One such option is converting natural gas to liquid methanol. The United States already has large-scale industrial methanol production, and issues with using methanol as a transportation fuel are similar to those for ethanol (i.e., modest changes to engines because of its corrosive nature and building an appropriate distribution infrastructure). While methanol has emissions comparable to those of petroleum-derived fuels, it is significantly less expensive than gasoline on an energy equivalent basis. At a $4.00/MMBtu natural gas price, methanol production costs are about $1.30 for the energy equivalent of a gallon of gasoline. This is well below the gasoline production cost at today's oil prices.
Considering the importance of natural gas to the nation's economy, its ability to serve as a long-term bridge to a low-carbon energy future, and opportunities for improved utilization of gas resources, an increase is in order in the level of both public and cooperative public/private research and development funding.
Historically, public/private R&D played an important role in developing unconventional natural gas resources. Going forward, there are numerous R&D opportunities to address key objectives for natural gas supply and usage, including:
The administration and Congress should support a broad natural gas R&D program both through a renewed U.S. Department of Energy effort weighted toward basic research, and a complementary industry-led public/private program weighted toward applied R&D.
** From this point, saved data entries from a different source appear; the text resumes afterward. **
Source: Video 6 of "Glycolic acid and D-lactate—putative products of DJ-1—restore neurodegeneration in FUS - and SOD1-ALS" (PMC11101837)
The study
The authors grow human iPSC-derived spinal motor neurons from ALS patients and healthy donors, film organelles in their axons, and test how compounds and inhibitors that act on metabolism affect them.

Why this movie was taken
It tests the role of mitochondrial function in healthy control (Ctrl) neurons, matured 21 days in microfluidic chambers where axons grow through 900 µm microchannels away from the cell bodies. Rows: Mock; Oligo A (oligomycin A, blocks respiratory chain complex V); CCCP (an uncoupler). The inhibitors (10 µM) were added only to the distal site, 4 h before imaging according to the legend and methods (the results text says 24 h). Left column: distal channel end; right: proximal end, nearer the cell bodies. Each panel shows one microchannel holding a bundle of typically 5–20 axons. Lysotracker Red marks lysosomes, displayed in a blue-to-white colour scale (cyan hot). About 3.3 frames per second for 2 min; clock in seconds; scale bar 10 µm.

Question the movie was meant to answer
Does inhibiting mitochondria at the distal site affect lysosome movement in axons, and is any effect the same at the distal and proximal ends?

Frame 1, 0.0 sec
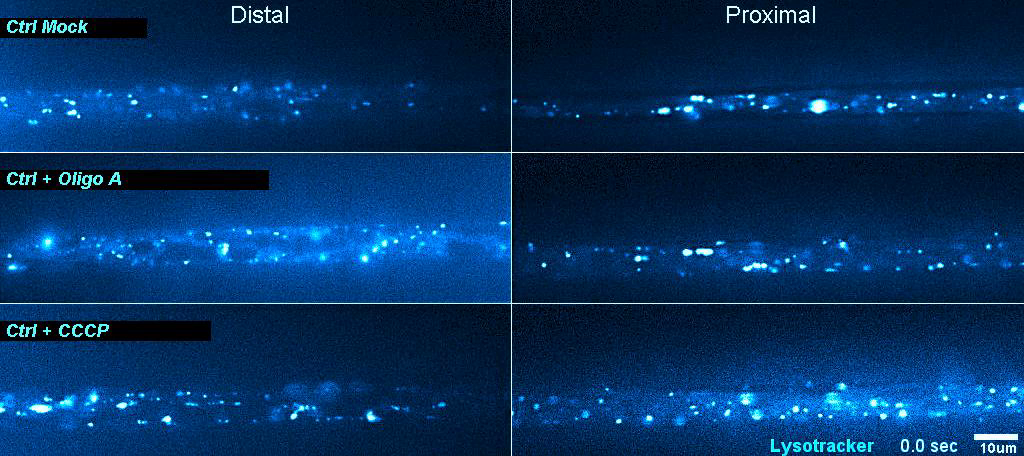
Motor axons depend on lysosomes that travel long distances along microtubules, and this movie asks how far that traffic relies on local mitochondria. From other work, kinesins carry lysosomes outward and dynein carries maturing degradative ones back toward the cell body. Both motors burn ATP, as does the V-ATPase that acidifies the lumen and so traps Lysotracker. Oligomycin blocks mitochondrial ATP synthesis, whereas CCCP collapses the proton gradient and can make ATP synthase run backwards, consuming ATP. Because only the distal site is dosed, the proximal axons test whether damage stays local or spreads.

The axons in all six channels still hold discrete Lysotracker-positive organelles, so hours of distal inhibition have not abolished lysosomal acidity, even with CCCP, which can also leak protons across lysosomal membranes. Small puncta lie scattered along the bundles, with brighter clusters or larger bodies in several, including proximal Mock, so clustering alone does not mark inhibition. Proximal CCCP axons contain many rounded puncta amid diffuse signal, and distal Oligo A is also hazy; this could be cytosolic or out-of-focus dye, and brightness may not be comparable between panels. Each bundle mixes several axons, and a single frame cannot separate moving from stalled lysosomes; the next frames must show that.

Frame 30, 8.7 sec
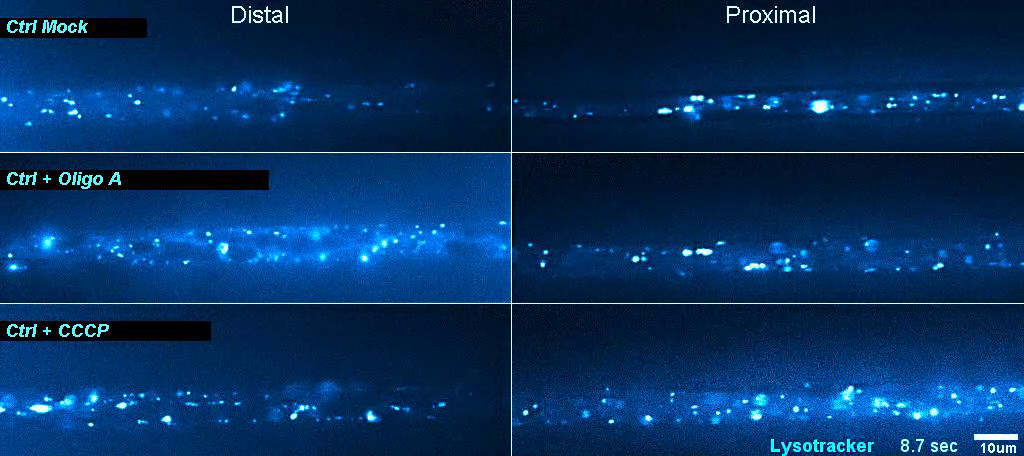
Proximal axons of both inhibitor-treated bundles are still carrying lysosomes. In Oligo A and in CCCP, small lysosomes run up to about 15 µm toward the proximal side at roughly 2 µm/s, while others wait before a shorter run or stay parked. In earlier work with this chamber layout, that direction points to the cell body (PMC6233479), so these runs are retrograde. Their speed, with pauses before some runs, fits motor-driven transport, probably by dynein, rather than diffusion. So these segments still have enough ATP, perhaps from local undosed mitochondria or glycolysis.

Distally, untreated axons are already busy: about a dozen Mock lysosomes travel 3–9 µm outward, and one runs about 16 µm toward the cell-body side at 2.7 µm/s. No CCCP lysosome makes such a run; in Oligo A one punctum jumps back and forth and another creeps. The contrast fits arrest at the dosed end, although nine seconds is short. In proximal Mock, the large body and brightest cluster stay put as smaller puncta shift, so some lysosomes are normally parked.

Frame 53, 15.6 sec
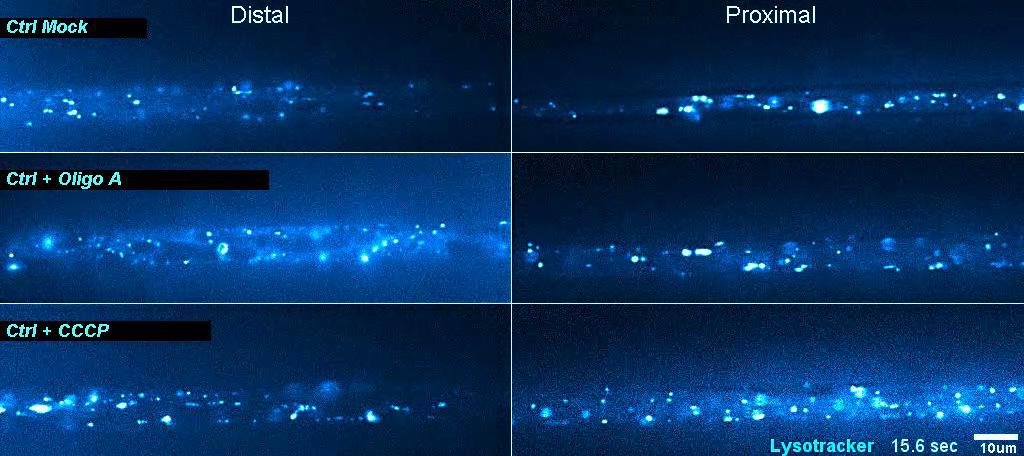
The proximal Oligo A axons keep hauling lysosomes toward the cell-body side, including large, faint, rounded bodies about 3 µm across. One makes a 3 µm step in about 2 s, then rests. Smaller lysosomes in neighbouring tracks run up to 9 µm. A bright cluster beside them holds still, so this is cargo transport, not sliding of the whole bundle. The faint bodies are perhaps autolysosomes, less acidic organelles, or lysosomes blurred by defocus. In proximal CCCP, a large cluster creeps 2–3 µm the same way and rounds up, probably organelles moving or tethered together, while small lysosomes elsewhere in the bundle run about 13 µm at 2 µm/s.

Distally, the contrast is clear: about ten Mock lysosomes travel outward, the longest about 11 µm at 1.5 µm/s, and the brightest mover runs 15 µm toward the cell-body side at nearly 3 µm/s, so both motor directions work there. Nearly all lysosomes in Oligo A and CCCP stay put. That fits a local ATP shortage stalling the motors, but tethering or damaged microtubules could also do it.

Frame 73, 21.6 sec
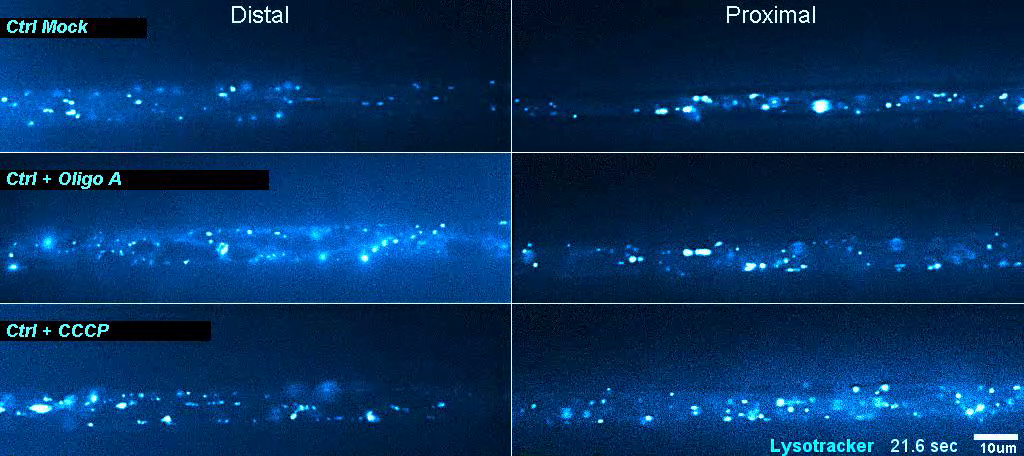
Proximal axons in the CCCP channel are still moving lysosomes selectively. The cluster seen earlier resolves into two bodies: one stays nearly still while its partner travels about 5 µm toward the cell-body side in 6 s. This weakens my earlier tethering guess, since any link was at most temporary; they may even lie in separate axons. A small lysosome covers about 18 µm at 3 µm/s in the same bundle, so dynein probably still has enough ATP for long runs.

Proximal Oligo A axons carry small lysosomes 5–9 µm, while the large faint bodies creep under 2 µm, perhaps held back by drag in a narrow axon or by fewer engaged motors.

Distally, Mock lysosomes keep running, about a dozen outward by up to 12 µm at 2 µm/s, while the bright one bound for the cell body adds another 15 µm. In Oligo A a single small lysosome has begun to creep outward, 3–4 µm in 6 s; the rest, and all those in CCCP, hold position. Retained Lysotracker signal suggests that motility may fail before acidity, and argues against simple lysosome loss. A local energy deficit fits, though ATP is not measured here.

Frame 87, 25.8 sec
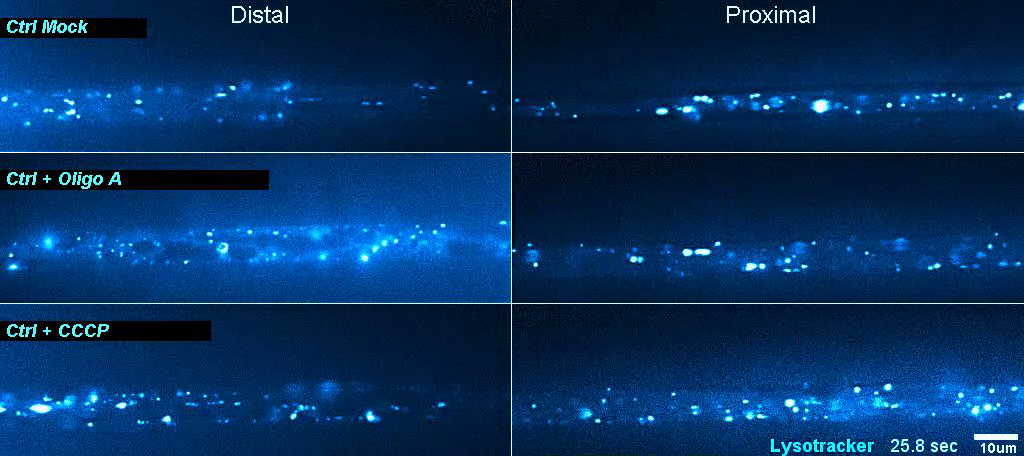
Proximal axons in both inhibitor-treated channels keep running lysosomes toward the cell-body side, so the distal dose still shows no sign of stopping transport here. In Oligo A, one small lysosome covers about 6 µm in 4 s and slips past a large, faint body that hardly moves. The two are either in neighbouring axons or on different tracks in one axon, and a blocked path is not what holds the faint body back.

In proximal CCCP, a bright rounded lysosome advances about 2 µm in the first 1.5 s and then parks, while small ones travel up to 9 µm. This stop-and-go could reflect dynein detaching, opposing kinesins or a local anchor. Proximal Mock lysosomes mostly stay parked, so parking alone does not indicate energy failure.

Distal Mock axons carry traffic both ways through the sparse stretch: two lysosomes run 7 and 11 µm toward the cell-body side at up to 2.7 µm/s, while about ten move outward by up to 8 µm. Apart from the slow outward creeper in Oligo A, lysosomes in distal Oligo A and CCCP remain in place. The failure still looks confined to the treated end.

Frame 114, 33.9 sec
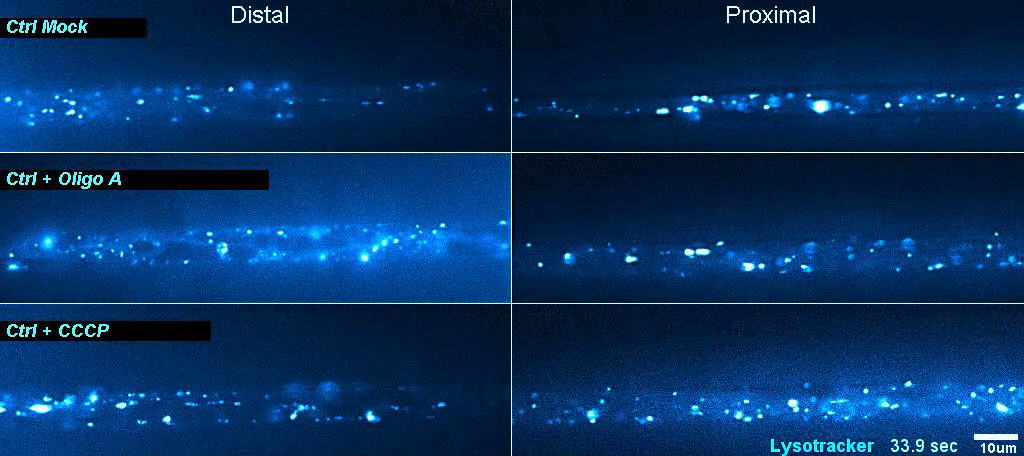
Proximal axons in the Oligo A channel are making their longest runs so far. Two small lysosomes cover about 15 and 20 µm toward the cell-body side at 2–2.5 µm/s. A rounded, hazy body also creeps, travels about 7 µm in 4 s, then parks. Bulk alone therefore does not stop such organelles, which weakens my drag explanation; motor engagement or anchoring probably matters more. In proximal CCCP, small lysosomes run up to 15 µm at 2 µm/s past rounded ones that advance only 3–5 µm. Proximal Mock, though mostly parked, sends one small lysosome about 16 µm the same way.

Distal Mock axons move some 20 lysosomes by 3 µm or more, mostly outward, the longest about 12 µm. A cluster of several lysosomes leaves its parking place and sets off outward together. Kinesin-driven transport is therefore probably strong there. In distal Oligo A, the lone moving lysosome covers about 9 µm outward at 1 µm/s, showing that at least one axon keeps a usable track and some ATP. Other lysosomes in distal Oligo A and all in CCCP stay put, so failure affects both directions. That favours a shared limit, such as ATP or microtubule tracks, over a dynein-only defect.

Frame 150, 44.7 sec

The vital role of natural gas is likely to continue to expand in most sectors of the economy under almost all circumstances. The relative importance of natural gas is likely to increase even further in a carbon-constrained market, since it is one of the most cost-effective means by which to maintain energy supplies while reducing emissions. This is particularly true in electricity generation, where natural gas sets the cost benchmark against which all other clean power sources will have to compete to remove marginal CO2 emissions.